● **Task statement**
Nothing but the lines below from the one with "Frame 27, 06:30" through the one with "Frame 36, 08:45" should be output, each exactly as given, and no pictures.
========================================================================
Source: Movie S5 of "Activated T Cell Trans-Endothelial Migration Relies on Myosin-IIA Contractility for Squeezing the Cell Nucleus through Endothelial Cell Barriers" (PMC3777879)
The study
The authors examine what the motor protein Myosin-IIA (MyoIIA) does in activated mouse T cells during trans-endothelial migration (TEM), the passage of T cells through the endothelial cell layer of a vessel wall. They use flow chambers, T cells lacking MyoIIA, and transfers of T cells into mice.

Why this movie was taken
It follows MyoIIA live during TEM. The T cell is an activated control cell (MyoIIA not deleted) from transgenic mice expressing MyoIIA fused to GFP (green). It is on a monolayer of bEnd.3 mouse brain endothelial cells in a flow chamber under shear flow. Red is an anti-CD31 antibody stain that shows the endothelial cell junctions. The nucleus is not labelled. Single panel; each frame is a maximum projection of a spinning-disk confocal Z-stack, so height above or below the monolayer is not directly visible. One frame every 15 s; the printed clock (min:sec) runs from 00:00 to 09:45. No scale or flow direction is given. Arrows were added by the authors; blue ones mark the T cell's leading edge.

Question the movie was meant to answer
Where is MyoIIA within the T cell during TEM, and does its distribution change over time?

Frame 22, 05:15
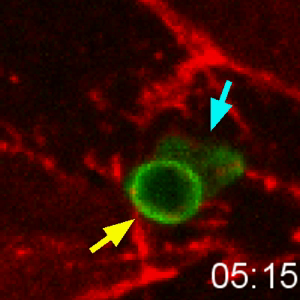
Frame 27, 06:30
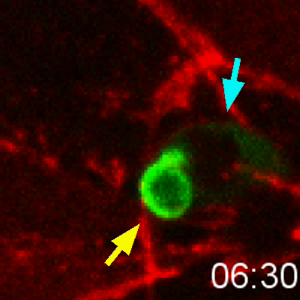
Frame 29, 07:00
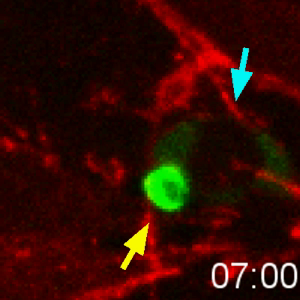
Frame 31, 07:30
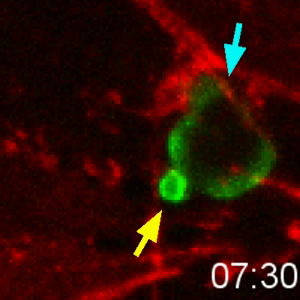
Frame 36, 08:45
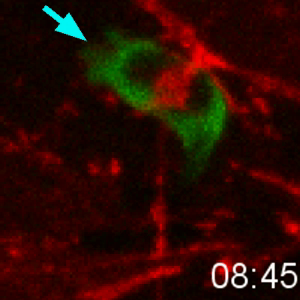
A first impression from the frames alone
MyoIIA builds up in the shrinking rear while the front dims, then is lost from it within about 30 s once the bulk has moved ahead. Seen: from 06:00 the body shrinks, yet its MyoIIA crescent thickens and saturates the display by 07:00, while the front dims. By 07:30 the rear is a small ring and a MyoIIA rim surrounds the dark region ahead. Simple outflow of cytoplasm should carry soluble motor forward, so the rear seems to retain or recruit MyoIIA until a late release. Known: in other cells, confinement that stretches the nuclear envelope can raise cortical myosin II through cPLA2. Inference: wedging of the nucleus could switch on this build-up, and its passage could end it, giving self-timed contraction. Rounding upward of the body would also concentrate signal.

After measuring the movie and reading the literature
T cell's rear motor concentrates, then empties forward
In one filmed T cell squeezing through a vessel-wall layer, the shrinking rear holds on to its contractile motor protein, which becomes denser, and then over about a minute the signal leaves the rear while the rest of the cell gains a similar amount.

What cannot be tested comes first. There is one GFP-MyoIIA cell and one passage, no nuclear label, and a clipped maximum projection. The proposed trigger, a wedged nucleus, therefore stays open.

A T cell crossing a vessel wall sends a thin front beneath the endothelium and then brings its bulky body through a small hole. Here the lagging body stays at the CD31 strand and shrinks. The first reader saw its MyoIIA brighten, then vanish. In this cell (1 of 1) both happen, with corrected timing.

The rear becomes denser without visibly gaining motor. From 05:15 to 07:00 its radius falls from 34 to 22 px and mean GFP doubles, while summed GFP stays at 339-375k. At constant density the sum would have dropped to 239k by 06:00, when only 5% of rear pixels are clipped; 361k was measured. A simulated shell that keeps its protein gives the same flat sum. Later the evidence weakens: by 07:00, 36% of pixels are clipped and the rear looks filled, so a flat sum could hide either a gain of about 25% or a loss of about a third. The front dims mainly before this window, at 05:00-06:00, and a MyoIIA-rich bleb folds into the rear by 06:30.

The loss has two parts. After the densest frame, 07:15, the rear first simply gets smaller while staying about twice as dense as at the start. From 07:30 to 08:00 its peak then drops from 211 to 51 at nearly constant size. Rear signal falls 58% in 30 s and 92% in 60 s from 07:00. Fixed masks show a matching gain elsewhere, and the total is roughly steady, so motor seems to be handed forward.

Some results count against a wedge switch. Rear MyoIIA fell from 348k to 252k during the 03:45-04:45 stall and recovered before the stated window, as a contraction cycle might do. The dark centre fills in as a dark region opens ahead, so peak density seems late in nuclear exit, or after it. That is inference.

The source paper is the nearest known work. It says uropod enrichment peaks as the cell squeezes through, and Fig 4A pictures this cell before, during and after the loss. It gives no measured time course in the parts read. Rear myosin in confined monocytes and cPLA2-driven recruitment are known. What is left is a small quantitative addition from one cell. Summed, unclipped stacks with a nuclear label in several cells would decide whether the late fading follows nuclear exit.

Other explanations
1. Optics or rounding only (15%). Contributes: a filled ball brightens the projection by about 1.5 times. Against: the early, shell-like, little-clipped phase already departs from constant density; S2 dye behaves oppositely, but it is another cell, widefield and display-clipped early.
2. Some active net recruitment (25%, can coexist). For: rear sum +49% from 04:45 to 05:45; clipping could hide up to +25% later. Against: whole-cell displayed total also rose (527k to 606k) then, so part may be projection; no gain seen 06:00-07:00.
3. Nuclear wedge via cPLA2 (10%). For: known in compressed cells (review). Against: MyoIIA fell during the 03:45-04:45 stall with a dark-centred rear; density rose as the dark region moved out. No nuclear label or inhibitor.
4. Rear-front contraction cycle (20%, overlaps 2). For: fall and recovery at 03:45-05:45 with front extension and retraction. Against: two swings only.
5. Bleb folding back into the rear (likely contributor, one event): crescent at 06:00-06:15, merged by 06:30.
6. Remnant shed or out of focus: possible for the last 5% after 08:00 only.
7. Bleaching, repeated frames: rejected.

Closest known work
Nearest: PMC3777879 (opened), the source paper: same cell, same build-up; loss pictured in Fig 4A but not described or measured. Left as new: a one-cell estimate that the sum stays flat as the rear shrinks, and the two-part loss.
PMC11068741 (opened): confined monocytes, myosin light chain high at a contracting rear; no passage-timed loss in passages read.
PMC6581778 (opened): lymphocyte LifeAct during TEM in vivo; actin goes to mid-cell then front or occasionally uropod; not myosin.
PMC12867410 (review, opened): nuclear envelope stretch, cPLA2, cortical myosin II; the proposed trigger, untested here.
PMC6474329 (opened): MyoII activity and dendritic-cell constriction passage; no live rear-myosin time course in passages read.
PMC4491822 (abstract only): transient MyoIIA shift to the front in dendritic cells.
PMC8184920 (abstract only): uropod myosin II activation.

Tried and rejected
Constant-density outflow: rejected up to 07:30, not after. Net gain in 06:00-07:00: not seen, but clipping limits the test. Moving-mask artefact in the transfer: rejected with fixed masks. Bleaching or background focus loss: not supported. Void area as a nucleus measure: threshold-dependent, qualitative only. A check sums counted the yellow arrow; replaced by a check. Clipped pixels cannot be restored, and summed Z-stacks are not available. A late search failed, allowance used.
========================================================================
● **Answer for the task**
Frame 27, 06:30
Frame 29, 07:00
Frame 31, 07:30
Frame 36, 08:45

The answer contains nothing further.